I loved my rooms in college, I loved that they were mine (I always had singles) and that I didn’t have to pack to go anywhere mid-week (I went back and forth between my parents’ houses growing up).  I loved setting everything up, giving everything a home, and then living any way I wanted.  And then at the end of every year, I cleaned it all out, packed it up, and got to do it all over again the next year.

I’ve learned over the years that I tend to not like to throw things away.  Some things with sentimental value I understand keeping (and I finally bought a box to stash them in).  But other things… like the bear I got for free when I signed up for an airline miles card.  I just can’t throw away a stuffed animal, don’t have it in me.  I guess I can toss it to the dog to take care of… And then there are the tins that special edition video games came in.  I guess I can store stuff in them.  There’s the basket for a plant… I could get a plant for it.  And a spray bottle from when we were training our last dog.  And a random red triangle paperweight thingy that I think might be JP’s (and thus I must ask him before tossing it).

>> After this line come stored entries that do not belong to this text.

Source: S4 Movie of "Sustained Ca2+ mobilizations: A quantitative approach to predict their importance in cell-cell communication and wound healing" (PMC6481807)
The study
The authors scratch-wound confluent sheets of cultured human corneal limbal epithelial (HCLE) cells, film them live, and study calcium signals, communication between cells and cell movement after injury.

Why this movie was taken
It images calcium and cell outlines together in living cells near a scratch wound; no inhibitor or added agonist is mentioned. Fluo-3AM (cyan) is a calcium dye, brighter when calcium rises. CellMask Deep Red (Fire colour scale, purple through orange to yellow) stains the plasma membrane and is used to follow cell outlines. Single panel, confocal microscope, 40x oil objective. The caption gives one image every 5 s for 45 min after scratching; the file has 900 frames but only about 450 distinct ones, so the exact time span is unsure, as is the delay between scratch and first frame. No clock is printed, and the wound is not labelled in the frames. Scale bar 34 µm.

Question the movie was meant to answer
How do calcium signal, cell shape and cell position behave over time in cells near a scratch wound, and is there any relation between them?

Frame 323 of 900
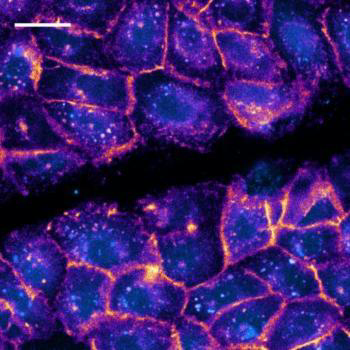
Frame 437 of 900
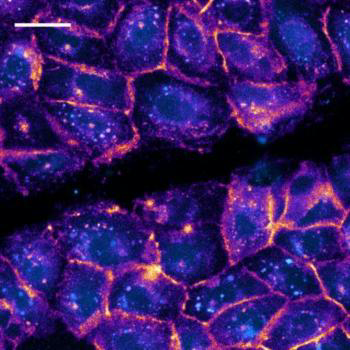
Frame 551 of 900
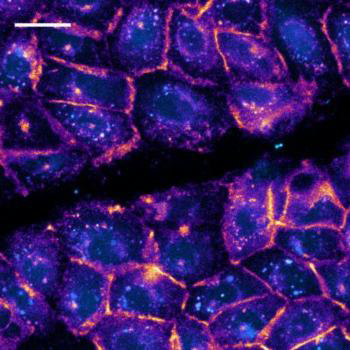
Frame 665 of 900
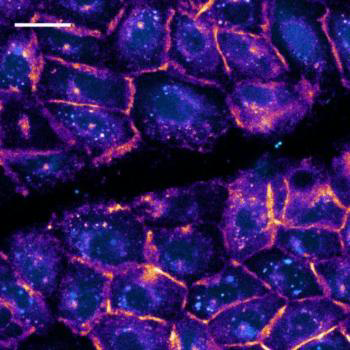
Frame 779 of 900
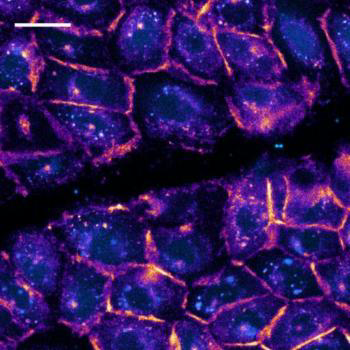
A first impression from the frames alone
Late onset calcium oscillator that briefly shares its rhythm with one neighbour, then loses it. Seen, from the notes' denser frames: Fluo-3 spikes every 30-55 s with shrinking amplitude, starting many minutes into the movie. The companion matches about four cycles, then fires less often and out of step. The rest of the sheet shows no such rhythm. Known: near-wound HCLE clusters can fire repeatedly through P2X7 and pannexin-1, usually over minutes. Inference: two independent oscillators may be entrained for a while by a local cue such as ATP and released as it fades. A chance match over four cycles remains possible.

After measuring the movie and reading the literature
Two wound-edge cells pulse together, then drift apart
Late in the movie two neighbouring wound-edge cells start pulsing with calcium at nearly the same moment; the first four pulses of one match the other's and its last three do not, but with one pair this cannot be told from a shared start or from chance.

What fails comes first. The claim that two cells are entrained and then released rests on 1 pair. It needs a match better than surrogates, repeats, and a coupling block. The match is borderline and post hoc, repeats were not found, and no block can be run on these files.

The pulses themselves are real. A cell at the right frame edge, quiet since early in the movie, begins at file frame 433 and gives 21 detected events. Its neighbour, seen through a dark oval that is probably a nucleus, gives seven, from 437 to 567. Pulses present in only one of them stop at a boundary near x = 326; drift, focus and splicing do not explain them.

Four of the neighbour's seven peaks, the first four, fall within one distinct frame of the oscillator's; the last three do not. Mean-lag tests on those four give p = 0.045 and 0.025 by peak, but 0.28 and 0.13 by onset, and all seven give 0.13-0.16. Four of four matches arise in 5.1% of random-phase runs and 6.3% of runs with a shared start and the neighbour's own slowing; the whole pattern, match then mismatch, in 1.8% of the latter. So neither entrainment nor a shared start is established. What is seen is a near-simultaneous start and intervals that stretch 6, 7, 9, 10, 17, 16 frames in one cell and not in the other. I favour, weakly, ordinary near-wound activation followed by one cell slowing to a stop. ATP, P2X7, pannexin-1 and off-frame cells are untested here.

In S1, near neighbours coincide more than distant ones (30% against 2-3% of pairs significant), but clear lock-then-release appears in 1 of 17 testable pairs, and in 0 of 14 in S3. Late starters do not begin together more than chance: 1 of 15 neighbour pairs and 0 of 7.

Two details of the first reading need correction. Only the oscillator's pulses shrink, after about frame 553, while membrane stain moves over that region. '30-55 s' assumes 5 s per distinct frame; the paper's timed panels of this field suggest about 1-3 min per cycle, although its Methods say 5 s.

The source paper already reports correlated events between neighbouring wound-edge cells, scored within 30 s, with synchrony falling over time, and its kymographs show late starters and partly shared events. Fig 4 shows this field but not this episode. Later work describes repeating signals in small near-wound groups. What is left as new is the timing of one pair. A wider, faster recording with apyrase or a P2X7 or pannexin-1 blocker would be needed.

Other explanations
1. True entrainment for about four cycles, then release (about 25%). For: 4 of 4 lags within 1 frame; mean-lag p 0.045 (shifts) and 0.025 (random phase) by peaks. Against: by onset times p 0.28 and 0.13; window chosen after the fact; all 7 events p 0.13-0.16; 1 of 17 and 0 of 14 pairs elsewhere.
2. Independent cells, chance match (about 20%). For: A is so busy that a random B event lies about 2 frames from an A event; random phase gives 4 of 4 in 5%; co-onset not seen elsewhere. Against: coincident start after long silence, itself noticed post hoc.
3. Hidden driver (overlaps the best explanation): an off-frame neighbour, or the floating particle that arrived about frames 385-440 near (260-280, 140), 25-30 µm from B. Not testable: A is cut by the frame edge.
4. Bleed-through, overlap, drift or splice artefact (under 2%): excluded by one-cell-only events, the sharp boundary and stable registration.

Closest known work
Nearest: PMC6481807 (source, opened): same cells, wound and movie; correlated neighbours, late-starting cells, synchrony declining with time. Left as new: only the cycle-by-cycle timing of one pair, four matched pulses then three unmatched as one cell slows.
PMC10778404 (opened, passages): late response is a repeating pattern in discrete near-wound groups, via P2X7 and pannexin-1; no pair phase analysis found.
PMC9117764 (opened, passages): clusters are neighbours with temporally linked events; one neighbour joins only some events; ex vivo, near a nerve.
PMC6409003 (opened, passages): oscillations in wounded bovine corneal endothelium, frequency depends on ATP; during the initial wave.
PMC5317010 (opened, passages): local spikes in neighbouring cells of fly discs; coordination grows rather than dissolves.
PMC13244296 (search listing only, not opened): asynchronous calcium oscillations in MDCK sheets.

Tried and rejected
- Surrogates including the stray 267 event were uninformative; redone without it, then with B's own slowing and a shared start. That weakened my earlier view that a shared start fully accounts for the match.
- Co-onset of late starters in S1 and S3: not above chance (1 of 15, p 0.30; 0 of 7).
- Lock-then-release in S1 and S3: 1 of 17, 0 of 14.
- Bleed-through, drift, focus, repeated frames, particle as signal source: rejected. Relay from A to B: no consistent leader.
- Positive control: the coincidence method finds neighbour coupling in S1 (30% of 30 pairs at 14-30 px with p < .05, against 2-3% farther away) but not in S3 (4% of 92, against 6%). Pairs under 14 px may be the same cell twice. S1 was sampled at every third file frame, so short lags are blurred.
- Withdrawn: that B is certainly the 'active' partner outlined in Fig 4B.
- S5 and S6 are one image per 5 min, too slow to use as inhibitor controls.

But see how it then happens that the clutter remains?  If I can find any reason to use something or want to refer to something in the next few years I’ll keep it.  And then of course if I need it, I’ll either forget I have it or can’t find it and have to buy a new one.  And it all piles up.  Baskets of cords and chargers, old magazines, a million short story magazines.

When I was in college, my favorite procrastination technique was to clean my room.  I was never more organized and put together then when I had a paper due.  Over the years, however, I’ve found other procrastination techniques… like the internet, chatting, television.

I’ve definitely one of those people who starts to feel it when the house is in disarray.  I may not realize how much it impacts me, but slowly over time I just realize that I feel a little antsy, a little out of sorts, a little off.  And then I realize that it’s because there’s clutter everywhere.

But not anymore!  Now that I have three deadlines May 1, I figure it’s an excellent time for some hard core procrastination.  I thought about posting updated pics on Twitter … and if y’all promise not to judge the state of my “pre-cleaned and pre-organized” house then I will.  Maybe that will give me more accountability 🙂

So are any of y’all of the pack-rat variety?  What do you find yourself keeping?  How do you get over it and throw it away?  Any tips??